With the rollup of many independent waste haulers in the late 1990s, many construction companies found themselves with few service vendor choices. The family owners of Recycling Systems, Inc. (RSI) (Chicago, IL) had a great working relationship with many of the largest general contractors in the Chicago area (Walsh Construction, Orange Crush, Kiewit Western and others), several of whom suggested that Rich and Jerry Golf start a waste recycling and hauling company that would offer better service to contractors. With that in mind, RSI started carving out a niche for itself in February of 2000 with two trucks and 40 rolloff boxes. It took five years of constant effort to site, design, permit and finally build the Recycling Systems Material Recovery and Transfer Facility RSI now owns and operates in Chicago. The facility was actually built on a former brownfield site that was reclaimed and repurposed as the first and largest, state-of-the-art material recovery facility of its kind permitted in the city of Chicago.

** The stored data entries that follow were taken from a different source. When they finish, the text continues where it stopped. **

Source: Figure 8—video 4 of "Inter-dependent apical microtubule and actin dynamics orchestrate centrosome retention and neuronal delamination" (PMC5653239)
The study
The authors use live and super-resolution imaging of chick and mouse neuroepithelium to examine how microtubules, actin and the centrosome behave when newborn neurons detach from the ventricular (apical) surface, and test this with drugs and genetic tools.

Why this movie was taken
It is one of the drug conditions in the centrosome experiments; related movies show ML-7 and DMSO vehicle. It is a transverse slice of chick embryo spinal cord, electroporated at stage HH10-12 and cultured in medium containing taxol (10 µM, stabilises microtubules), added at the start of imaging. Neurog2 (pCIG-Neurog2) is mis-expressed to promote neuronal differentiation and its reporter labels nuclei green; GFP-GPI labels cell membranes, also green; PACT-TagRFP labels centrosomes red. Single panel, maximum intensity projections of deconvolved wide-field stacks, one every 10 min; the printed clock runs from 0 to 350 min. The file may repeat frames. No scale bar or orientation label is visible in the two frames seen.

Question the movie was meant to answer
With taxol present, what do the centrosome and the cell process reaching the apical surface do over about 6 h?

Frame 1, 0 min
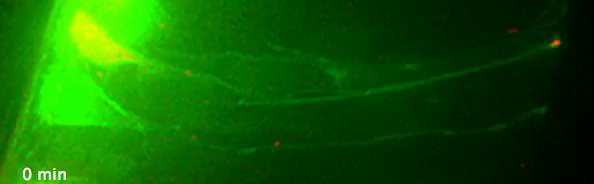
Newborn neurons in this slice still span the neuroepithelium, with cell bodies near the basal edge and thin apical processes running toward the ventricle. In earlier work on chick spinal cord, Neurog2 drives such cells to differentiate and lower N-cadherin. Adherens junctions hold the apical endfoot, where the centrosome sits at the base of the primary cilium. Actomyosin then constricts the junctional ring, and the tip is shed with the cilium (apical abscission; PMC7892903), while the centrosome stays with the neuron and the process retracts. Microtubules run along the process and contact the centrosome, so taxol, by stabilising them, tests whether their dynamics are needed for constriction, centrosome movement or withdrawal.

Taxol has only just been added, so this is essentially the starting state. One neuron appears fully attached: its GFP-GPI-labelled process reaches the ventricular surface, and a compact PACT-TagRFP spot marks a centrosome at its tip. The strong TagRFP in one basal cell body is probably excess PACT reporter, and that cell likely owns this process, although the link is faint midway. A second process also reaches the ventricular edge, ending in a slight swelling without a clear centrosome; a PACT spot beside its middle could be its own or a neighbour's. Neither process shows an obvious abscission constriction.

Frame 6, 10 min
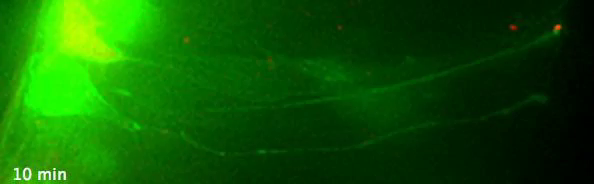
Both apical processes hold their attachments over the first 10 min, so neither neuron has begun to withdraw. The PACT-TagRFP-labelled centrosome stays at the tip of the first process, at the ventricular surface, and its GFP-GPI-labelled membrane runs smoothly up to it with no local thinning that would suggest actomyosin constriction. The cell bodies and process tips shift together to differing degrees, which fits slice movement and image realignment better than active migration.

The second process is now easier to follow back toward the lower basal cell body, so that neuron probably owns it. Its slightly swollen tip stays at the ventricular edge, with no centrosome resolved there. The PACT spot that lay beside its middle is no longer visible there; it may have left the focal range or belonged to a neighbour.

Taxol may still be penetrating the slice, so this stability cannot yet be attributed to the drug.

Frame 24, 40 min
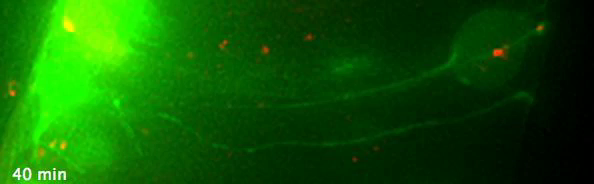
Both neurons keep their apical attachments through 40 min. The first retains its PACT-TagRFP centrosome at the tip, and both tips shift with the ventricular edge, so this is slice movement and not withdrawal. The second tip stays swollen at that edge, though no centrosome is resolved there.

At 30 min a large cell appears beside the ventricle, teardrop-shaped with its narrow end pointing basally, and it is rounder by 40 min. It carries a bright, slightly fragmented PACT focus. It is probably a progenitor whose nucleus has moved apically to divide, since neuroepithelial cells round up there for mitosis; its change of shape favours this over simple movement into focus, which may still contribute. The first neuron's process can be traced across it to the tip, suggesting overlap in projection. Taxol could disturb its spindle poles, but that is untested here.

Basally, the lower cell body extends a tapered protrusion along the basal edge, visible from 20 min and clearer by 40, perhaps an early axon, while its apical process remains in place.

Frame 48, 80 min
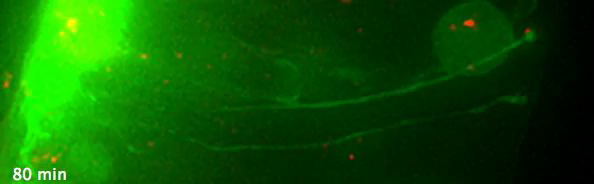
Both neurons remain attached through 80 min, with no sign of abscission or withdrawal. The first neuron's apical process now runs smoothly and continuously to a small membrane swelling at the ventricular surface, and its PACT-labelled centrosome stays at or just beside that tip. The second process also keeps a broadened end at the surface, again with no centrosome resolved. Taxol has not made either process collapse, but 80 min is too short to call this a block.

The rounded cell has neither divided nor left the apical region for about 50 min. It has shifted so that the first process now skirts its margin, which strengthens the reading of two overlapping cells. Its main PACT focus is accompanied by smaller ones, consistent with disorganised spindle poles and possibly taxol-induced mitotic delay, although without labelled chromosomes this is a guess.

Basally, the protrusion persists, lengthens slightly and gains a short side projection by 80 min, so the neuron's basal membrane remains active while its apical attachment holds.

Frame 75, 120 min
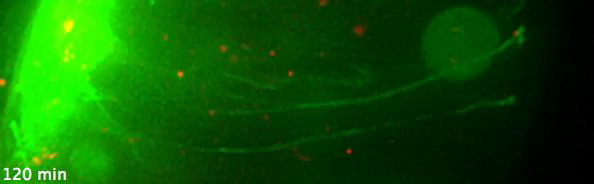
Both neurons stay attached at 120 min. Their apical tips moved slightly basally, but the ventricular edge and the rounded cell shifted with them, so this is mainly slice movement, not withdrawal. The first neuron's GFP-GPI-labelled endfoot has become irregular, with short projections, and its PACT-labelled centrosome now seems to lie within the tip or just basal to it. That is too small a shift to call centrosome retreat. The second process looks fainter and patchy along its apical half while its swollen tip persists, with no localised constriction.

The rounded cell is still undivided after about 90 min, longer than mitosis usually takes, which keeps taxol-induced arrest plausible. Its bright PACT focus dims abruptly by 90 min, leaving weak foci on opposite sides, either spindle poles or spots moving through focus.

Basally, the side projection is gone by 90 min. Short membrane spikes come and go on the ventricular side of the bright cell mass, and a new projection appears basally at 120 min. Protrusive activity, probably actin-driven, therefore continues under taxol, though whether at its normal level cannot be told from this slice. Such turnover makes my "early axon" reading less secure.

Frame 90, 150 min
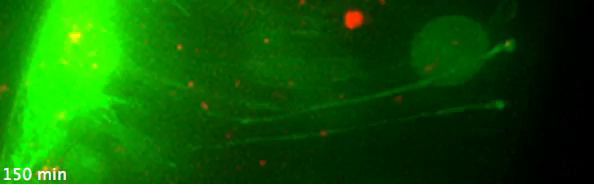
Both neurons are still attached at 150 min, with no abscission or withdrawal. Their tips move slightly basally again and the rounded cell shifts by a similar amount, while the basal edge and the bright cell mass shift slightly toward the ventricle. The slice is therefore shortening along its apicobasal axis, by about 4% since 120 min, and both processes shorten with it. The first endfoot loses its irregular projections and becomes compact by 150 min, with its PACT-labelled centrosome still inside the tip. The slight basal offset I noted at 120 min therefore did not develop into centrosome retreat. The second process has a thicker segment behind its tip at 130–140 min, but is thin and more even by 150 min. That is transient membrane remodelling or a focus effect, not progressive constriction.

The rounded cell remains undivided about 120 min after it appeared, with weak PACT foci in two places, strengthening the case for taxol-induced mitotic arrest. Basally, fans of fine membrane spikes keep remodelling, so the cortex remains active.

A large PACT-TagRFP body brightens in mid-epithelium; it is too big for a normal centrosome and probably an aggregate, or a strongly expressing cell coming into focus.

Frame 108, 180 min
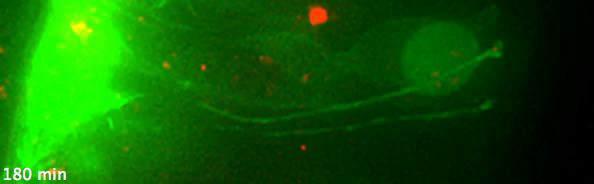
Both neurons remain attached at 180 min, with neither abscission nor withdrawal. Their tips moved basally by similar amounts, and the rounded cell moved nearly as far, so this is again mainly tissue movement. The first neuron's PACT-labelled centrosome stays within or just behind its tip. The endfoot is less compact by 180 min, and the process bows more in its basal half, probably from tissue deformation. The second process becomes uneven and beaded but keeps its swollen end, with no single narrowing site that progresses.

The rounded cell is still undivided after about 150 min. Several separate PACT foci now overlie it, which fits taxol-induced multipolar or fragmented spindle poles, although some may belong to overlapping cells.

The large PACT body moves steadily basally, farther than the surrounding tissue, so it is probably carried inside a moving cell. Basally, the spike fans give way to one tapered protrusion by 180 min, showing continued membrane remodelling.

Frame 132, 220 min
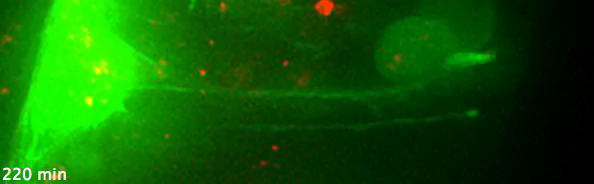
Both neurons still reach the ventricular region at 220 min, but the first has remodelled its apical end. Its process thickens toward the tip from 190 min, and by 220 min GFP-GPI membrane is concentrated in an elongated, club-shaped endfoot with a PACT spot still at its extreme apical end. The process just basal to this club is faint. That could be early narrowing before abscission, but membrane accumulation, folding or focus could look the same, and there is no clear break. The basal half of the process straightens and now runs into the bright cell mass, supporting its ownership.

The second tip edges basally while the first barely moves, so slight withdrawal is possible, though local tissue deformation could explain it.

The rounded cell stays undivided but shifts basally as a second large rounded cell becomes visible beside the ventricle; more than one such cell fits mitotic accumulation under taxol. Basal spikes fan, curl and disappear by 220 min. The large PACT body has stopped moving basally, weakening my cell-transport reading.

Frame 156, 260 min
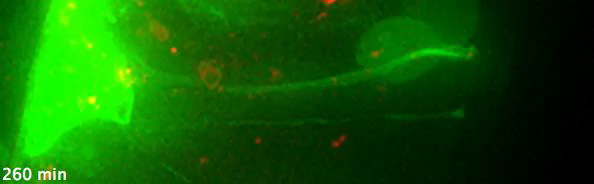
Both neurons remain attached at 260 min, and the first neuron's apical process has thickened without being severed. The faint stretch I flagged at 220 min as possible early narrowing is bridged by continuous GFP-GPI membrane from 230 min, so it was probably a focus effect or transient membrane redistribution, not the start of abscission. The endfoot hooks at 230 min, rounds up at 240 and is slightly splayed by 260, while a PACT-labelled centrosome stays at its extreme apical end. The membrane is therefore remodelling without centrosome retreat.

The second process stays thin, and its end flares at the surface by 260 min. Its tip moves basally less than the first tip and the rounded cell do, which weakens my earlier suggestion that it was withdrawing.

The rounded cell is still undivided about 230 min after it appeared and keeps several PACT foci, supporting mitotic arrest with abnormal poles. Basally, the cell mass becomes concave along one side and pulls out a corner protrusion, so cortical remodelling continues under taxol.

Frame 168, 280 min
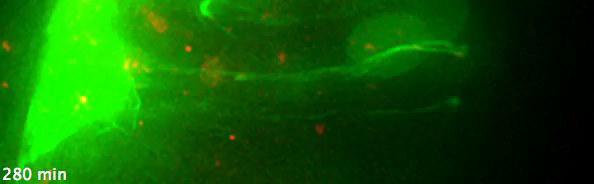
Both neurons still reach the ventricular region at 280 min, and the first neuron's endfoot opens out without being severed. Its GFP-GPI membrane separates into two strands from 270 min that rejoin near the tip. These are probably the two edges of a widened or flattened process, although a neighbouring process lying alongside would look similar. A PACT-labelled spot remains at the extreme tip, which moves basally with the rounded cell, so the centrosome has not clearly retreated. That spot has dimmed to about half its strength at 260 min, however, and a second PACT spot lies on the process where the strands part, clearest at 270 min; a spot at 280 min lies nearer the tip. These spots could belong to the overlapping rounded cell, but PACT material moving within this neuron cannot be excluded. A small membrane swelling appears midway along the process by 280 min.

The second tip changes from a flare to a rounded bulb on a faint, thin stalk. That could precede abscission, but there is no break, and earlier swellings reversed.

The rounded cell stays undivided after about 250 min. Basally, the corner protrusion breaks up into fine spikes, so the cortex keeps remodelling under taxol.

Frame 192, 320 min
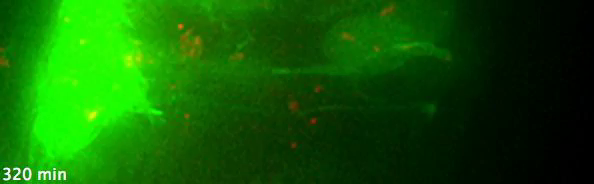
Both neurons still reach the ventricular region at 320 min, with no clear abscission or withdrawal. Their tips move basally and the rounded cell by a similar amount, while the cell mass moves slightly toward the ventricle, so continued apicobasal shortening of the slice explains most of it. A faint PACT-labelled spot stays at the first neuron's tip. A second PACT spot lies on the process about a tenth of its length behind the tip and keeps that distance from 280 to 320 min. It does not travel toward the cell body, so there is still no progressive centrosome retreat, but it could be the overlapping rounded cell's or this neuron's own.

From 310 min its GFP-GPI process appears as a straight mid-segment and an apical strand over the rounded cell, with only dim membrane between them. As GFP-GPI is dimmer across the apical region, focus or bleaching is likelier than severing. The second tip flares again, so the bulb I flagged as possibly pre-abscission was transient. PACT spots near its shaft cannot be assigned to it.

The rounded cell remains undivided after about 290 min, with separated PACT foci. A large mid-epithelial PACT body resolves into granules, favouring a cluster of aggregates.

Basally, the fine spikes give way to a rimmed, lamella-like sheet at 290 min, a smooth edge at 300 and a narrow projection by 320, so protrusive remodelling persists.

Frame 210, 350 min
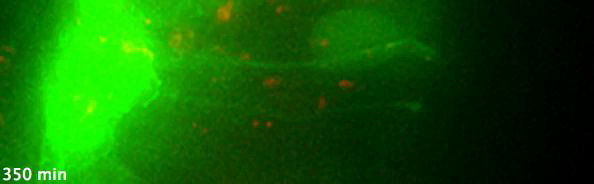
Both neurons still reach the ventricular region at 350 min, so neither completes abscission or withdrawal during the movie. By 350 min the first neuron's GFP-GPI process can again be followed, faintly, from the cell mass to its tip, which argues against severing at 320 min. Its endfoot narrows, and a PACT-labelled spot remains at its end, though with only about an eighth of its starting contrast. The second PACT spot on the process keeps its fixed distance behind the tip, so nothing travels toward the cell body; whether it is this neuron's remains unresolved. The second tip stays flared until 340 min, then becomes a small bulb, with no centrosome resolved. Both tips shift basally, roughly with the rounded cell, while the cell mass moves toward the ventricle.

The rounded cell remains undivided about 320 min after it appeared, consistent with taxol-induced mitotic arrest. Basally, a fan of spikes at 330 min is lost and a curled, ruffle-like edge forms by 350, so cortical remodelling persists.

The result fits a need for microtubule dynamics in abscission, probably through their interplay with apical actin. In the matching DMSO movie, one neuron separates from its tip between about 130 and 170 min and its PACT spot then leads the retracting process basally, which neither neuron does here. Two taxol neurons against one control still cannot exclude slow or unready cells.

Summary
Newborn neurons leave the ventricular surface by constricting and shedding the apical tip (PMC7892903), keeping their centrosome and withdrawing the process (known from earlier work). Here, with taxol, two neurons kept their apical processes throughout the 350 min. The first kept a PACT-labelled spot at or just behind its tip, though it faded to about an eighth of its starting contrast. Its GFP-GPI-labelled endfoot remodelled reversibly: club-shaped at 220 min, thick and continuous at 260, dim over the rounded cell at 310–320, faintly traceable again by 350. The second alternated between flared and bulbous tips without breaking.

Both tips ended well basal to their starting positions. The distance from cell mass to tips barely changed for 120 min, then fell, ending more than a quarter shorter; from basal edge to tips the loss was about a quarter. A rounded cell beside the ventricle moved at least as far, and the apical margin of neighbouring tissue stayed level with the first tip, so shrinkage or deformation of the slice is likelier than withdrawal. That rounded cell, visible from 30 min, never divided, consistent with mitotic arrest. The basal cells kept extending and losing spikes, sheets and tapered protrusions, so their cortex stayed active.

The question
Largely answered for the process, partly for the centrosome. In the first neuron, a PACT spot stays at the apical end of an attached process for about 6 h, with no progressive retreat, abscission or collapse; 0, 80, 180 and 260 min show this best. In the matching DMSO movie, one neuron separates from its tip between about 130 and 170 min, leaves a membrane particle behind, and retracts with its PACT spot leading. A taxol-treated neuron in another of the paper's movies also keeps its flared tip, for 380 min. The contrast fits a need for microtubule dynamics in abscission, but these are single cells, so slow or unready neurons remain possible.

Three limits remain. From 280 min a second PACT spot lies on the first process, about a tenth of its length behind the tip, and keeps that distance; it may be the overlapping rounded cell's, but partial relocation of this neuron's PACT cannot be excluded. The second process has no resolved centrosome, so it says nothing about centrosome movement. The ventricular edge is indistinct late on, so final attachment is inferred, and slow shortening cannot be fully separated from tissue deformation.

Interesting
1. A teardrop-shaped apical cell rounds up from 30 min and then stays undivided for about 320 min, with several separated PACT foci at 180 min. Its diffuse green fill could be nuclear reporter released at mitotic entry. Micromolar microtubule drugs arrest other cells in mitosis (PMC10602348), so taxol-induced arrest with abnormal poles is likely, but a swollen, dying cell is possible. Phospho-histone H3, tubulin, centrin and cleaved-caspase staining would distinguish these.

2. The first endfoot thickens, hooks and splays between 220 and 280 min while its PACT spot stays at the tip. Membrane might accumulate because constriction starts but fails, or because stabilised microtubules alter delivery. Confidence is low, as an overlapping process could mimic this. Imaging F-actin, myosin and EB3, with centrin to assign the second PACT spot, in singly labelled neurons would test it.

3. Large PACT bodies appear in mid-epithelium, including a ring-like one at 260 min. They could be overexpression aggregates, debris in lysosomes, or ectopic microtubule-organising material. Aggregates or debris seem likelier; γ-tubulin, centrin and LAMP1 staining, with and without taxol, would tell.

Jerry Golf and his family who own and operate RSI, decided from the beginning to deal primarily with recyclables from construction and demolition projects so the company would be independent from the “big waste” companies who controlled and owned the landfills in the area. RSI also had the foresight to see the trend toward Green Building and the need for this kind of operation in terms of diverting recyclables from jobsites, salvaging reusable materials, reducing waste travel to landfills and lowering the cost of landfill disposal. By recovering materials at its own facility, RSI is competitive in a marketplace of giants while providing a platform for sustainability and environmental stewardship. Covering the Chicagoland area—including the counties of Cook, Lake, Dupage, Will, McHenry and Kendall—RSI’s radius extends approximately 30 miles outside of downtown Chicago. The company currently has more than 60 trucks and 1,200 containers and trailers, employs approximately 200 people from the surrounding community and operates 24 hours per day, six days per week. In addition, since 2008, RSI has branched out to provide municipal solid waste hauling and disposal services to their customers.
Adapting to Change
In 2009, construction started plummeting 46 percent to $9.78 billion in the local area, marking the biggest decline in the Chicagoland area since McGraw- Hill began tracking the data in 1967. RSI has combated these stresses by first focusing on what the customer wants—service excellence and dollar value. Then, they evaluate their employees and processes to make sure they are giving each customer what he or she wants. In the current state of the economy, RSI has done what it does best—adapt to changing circumstances. “RSI has always been willing to take the lead on ventures and this has proven to be a success in combating the effects of a global economic downturn and a locally depressed construction industry,” says Cal King, General Manager. As a result of the economic downturn, RSI began to diversify its customer base by reaching out to homeowners and smaller contractors instead of focusing on only a few general contractors. It has also concentrated on building its brand and improving internal performance. RSI has created a cohesive brand strategy by making sweeping changes in the way it markets and advertises both the company and its services. Every initiative the company partakes in is in step with the company’s overall vision and philosophy to be the most trusted name in waste hauling. By focusing on a strategy that included re-designing the Web site to make it more user friendly, embracing the social media trend by claiming a presence on outlets such as twitter and facebook, and creating memorable ways to seek out RSI on the Internet with satellite Web sites such as www.rentourbox.com, RSI has been able to stay ahead of the competition and managed to increase some of its revenue streams more than 100 percent despite the country’s economic challenge.